-- STORED DATA follows --
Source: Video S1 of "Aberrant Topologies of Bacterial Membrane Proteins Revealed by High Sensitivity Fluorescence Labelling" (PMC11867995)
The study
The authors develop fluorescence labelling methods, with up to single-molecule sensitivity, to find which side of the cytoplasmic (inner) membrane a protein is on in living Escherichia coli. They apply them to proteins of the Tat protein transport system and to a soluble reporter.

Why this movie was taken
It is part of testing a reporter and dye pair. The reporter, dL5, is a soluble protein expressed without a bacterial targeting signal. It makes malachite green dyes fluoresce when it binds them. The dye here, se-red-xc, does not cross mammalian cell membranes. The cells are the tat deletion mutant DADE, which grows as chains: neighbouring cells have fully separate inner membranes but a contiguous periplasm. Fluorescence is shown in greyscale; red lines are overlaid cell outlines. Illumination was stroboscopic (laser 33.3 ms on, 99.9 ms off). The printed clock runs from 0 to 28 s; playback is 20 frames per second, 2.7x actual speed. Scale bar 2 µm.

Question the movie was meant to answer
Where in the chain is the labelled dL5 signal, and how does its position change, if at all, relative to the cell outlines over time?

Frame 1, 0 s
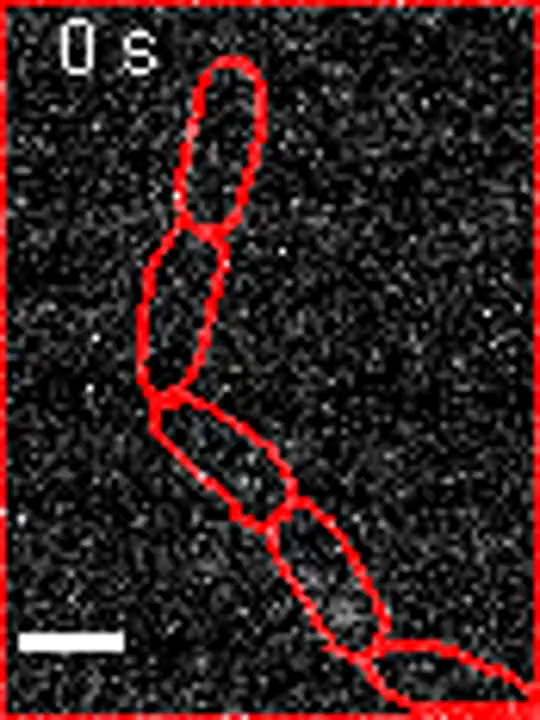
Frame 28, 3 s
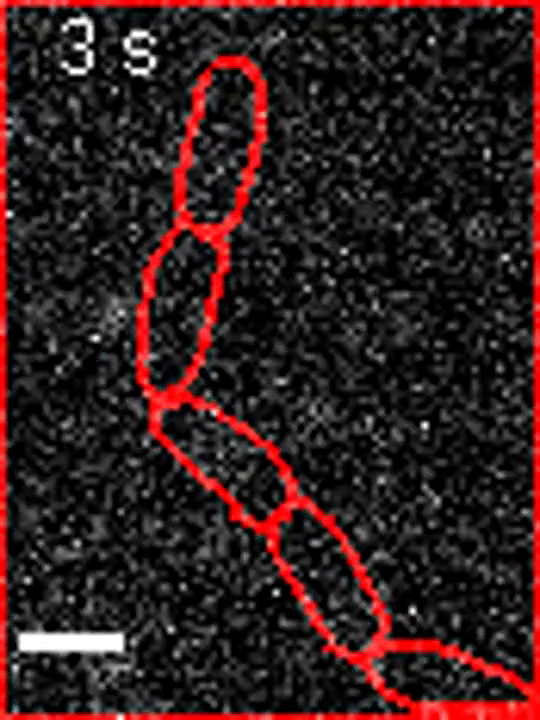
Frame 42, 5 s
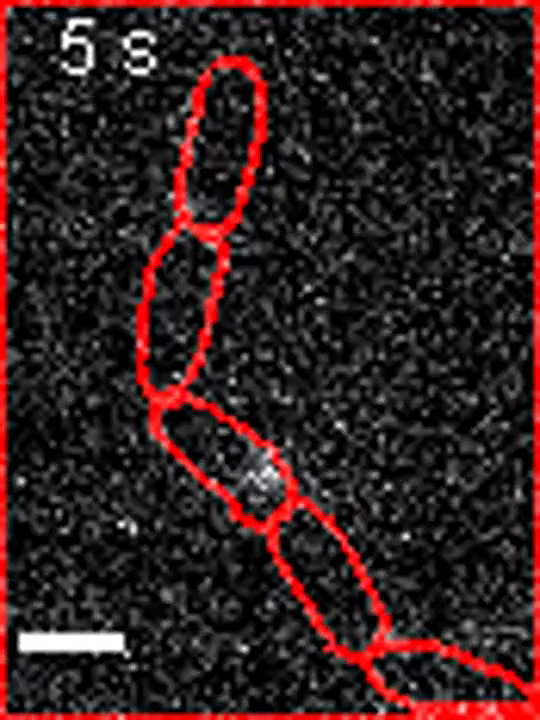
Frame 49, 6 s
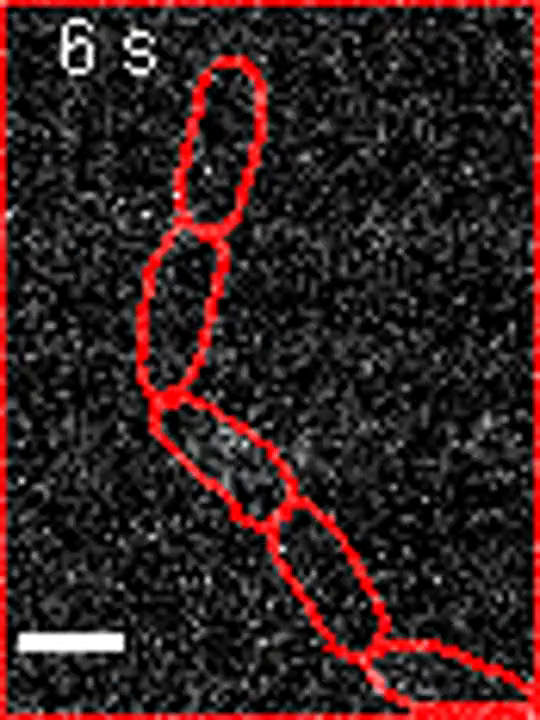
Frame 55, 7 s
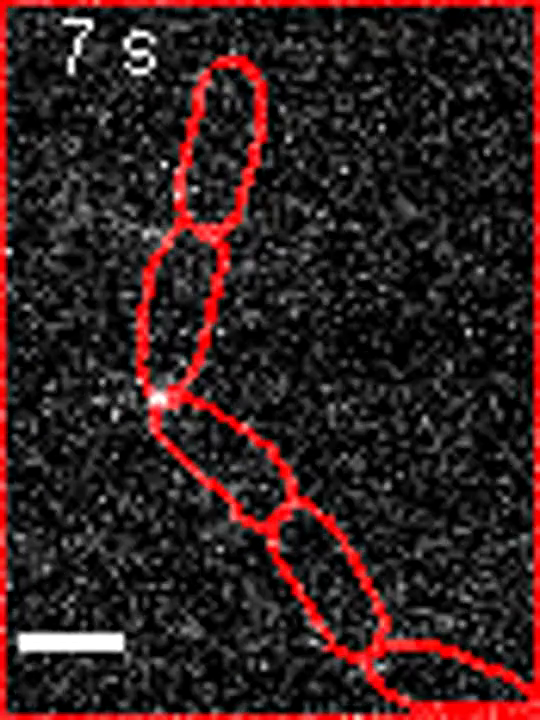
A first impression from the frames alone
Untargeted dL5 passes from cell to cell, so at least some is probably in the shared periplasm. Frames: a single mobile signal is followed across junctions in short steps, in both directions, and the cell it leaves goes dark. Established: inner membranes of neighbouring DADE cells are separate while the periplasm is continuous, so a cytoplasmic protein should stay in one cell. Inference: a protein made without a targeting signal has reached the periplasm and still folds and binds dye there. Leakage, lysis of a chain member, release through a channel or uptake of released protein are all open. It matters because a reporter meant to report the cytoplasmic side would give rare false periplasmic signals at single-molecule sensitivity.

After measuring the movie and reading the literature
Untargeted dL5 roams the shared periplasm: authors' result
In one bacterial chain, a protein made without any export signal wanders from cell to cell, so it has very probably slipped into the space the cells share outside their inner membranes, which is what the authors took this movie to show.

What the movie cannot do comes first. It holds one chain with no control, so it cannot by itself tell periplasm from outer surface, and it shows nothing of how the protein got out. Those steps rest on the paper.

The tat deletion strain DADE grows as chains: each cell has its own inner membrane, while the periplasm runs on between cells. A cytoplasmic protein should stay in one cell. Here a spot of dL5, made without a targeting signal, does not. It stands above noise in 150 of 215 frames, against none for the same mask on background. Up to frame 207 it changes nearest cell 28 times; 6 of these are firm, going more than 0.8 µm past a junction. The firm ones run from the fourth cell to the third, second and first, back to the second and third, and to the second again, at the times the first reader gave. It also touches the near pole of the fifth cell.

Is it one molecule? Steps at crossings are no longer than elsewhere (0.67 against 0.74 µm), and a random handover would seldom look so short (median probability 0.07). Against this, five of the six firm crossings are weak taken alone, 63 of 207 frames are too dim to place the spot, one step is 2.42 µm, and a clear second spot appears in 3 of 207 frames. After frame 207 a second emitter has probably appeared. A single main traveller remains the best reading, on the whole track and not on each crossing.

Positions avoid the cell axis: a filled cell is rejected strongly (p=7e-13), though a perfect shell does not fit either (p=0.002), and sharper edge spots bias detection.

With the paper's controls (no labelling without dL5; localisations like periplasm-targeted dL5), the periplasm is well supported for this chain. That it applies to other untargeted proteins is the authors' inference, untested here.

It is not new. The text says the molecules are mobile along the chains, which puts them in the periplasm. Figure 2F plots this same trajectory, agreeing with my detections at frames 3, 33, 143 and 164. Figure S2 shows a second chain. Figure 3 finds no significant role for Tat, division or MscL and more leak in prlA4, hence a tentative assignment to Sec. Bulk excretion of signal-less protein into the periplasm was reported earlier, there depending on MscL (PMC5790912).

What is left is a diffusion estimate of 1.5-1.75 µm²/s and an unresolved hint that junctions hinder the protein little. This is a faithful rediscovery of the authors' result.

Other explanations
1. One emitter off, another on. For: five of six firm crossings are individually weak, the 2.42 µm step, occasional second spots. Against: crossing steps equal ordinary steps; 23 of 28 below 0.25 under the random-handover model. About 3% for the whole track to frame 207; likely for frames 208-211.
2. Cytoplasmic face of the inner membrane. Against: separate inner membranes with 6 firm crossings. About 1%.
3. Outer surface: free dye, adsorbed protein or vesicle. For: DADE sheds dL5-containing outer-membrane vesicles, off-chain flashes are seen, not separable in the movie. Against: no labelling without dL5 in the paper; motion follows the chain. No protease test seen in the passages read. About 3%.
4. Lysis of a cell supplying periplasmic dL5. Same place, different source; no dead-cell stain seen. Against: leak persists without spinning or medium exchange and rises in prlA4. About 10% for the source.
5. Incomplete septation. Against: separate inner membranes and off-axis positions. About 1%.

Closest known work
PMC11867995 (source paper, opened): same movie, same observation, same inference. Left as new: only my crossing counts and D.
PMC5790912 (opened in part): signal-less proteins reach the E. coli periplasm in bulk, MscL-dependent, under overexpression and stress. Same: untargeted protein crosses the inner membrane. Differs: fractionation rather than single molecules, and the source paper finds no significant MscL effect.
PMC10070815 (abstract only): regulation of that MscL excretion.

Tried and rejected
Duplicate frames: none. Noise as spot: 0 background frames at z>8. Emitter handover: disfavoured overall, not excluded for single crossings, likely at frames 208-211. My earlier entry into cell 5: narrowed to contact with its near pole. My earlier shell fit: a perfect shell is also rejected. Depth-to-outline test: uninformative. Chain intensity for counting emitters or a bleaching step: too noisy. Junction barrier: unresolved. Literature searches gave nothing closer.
-- STORED DATA concluded --
> _DIRECTIONS FOR THIS TASK_
Exactly as they appear, please write out the lines from the opening of the listing above down to the line containing "Why this movie was taken", with both end lines included.

> _FINISHED TASK_
Source: Video S1 of "Aberrant Topologies of Bacterial Membrane Proteins Revealed by High Sensitivity Fluorescence Labelling" (PMC11867995)
The study
The authors develop fluorescence labelling methods, with up to single-molecule sensitivity, to find which side of the cytoplasmic (inner) membrane a protein is on in living Escherichia coli. They apply them to proteins of the Tat protein transport system and to a soluble reporter.

Why this movie was taken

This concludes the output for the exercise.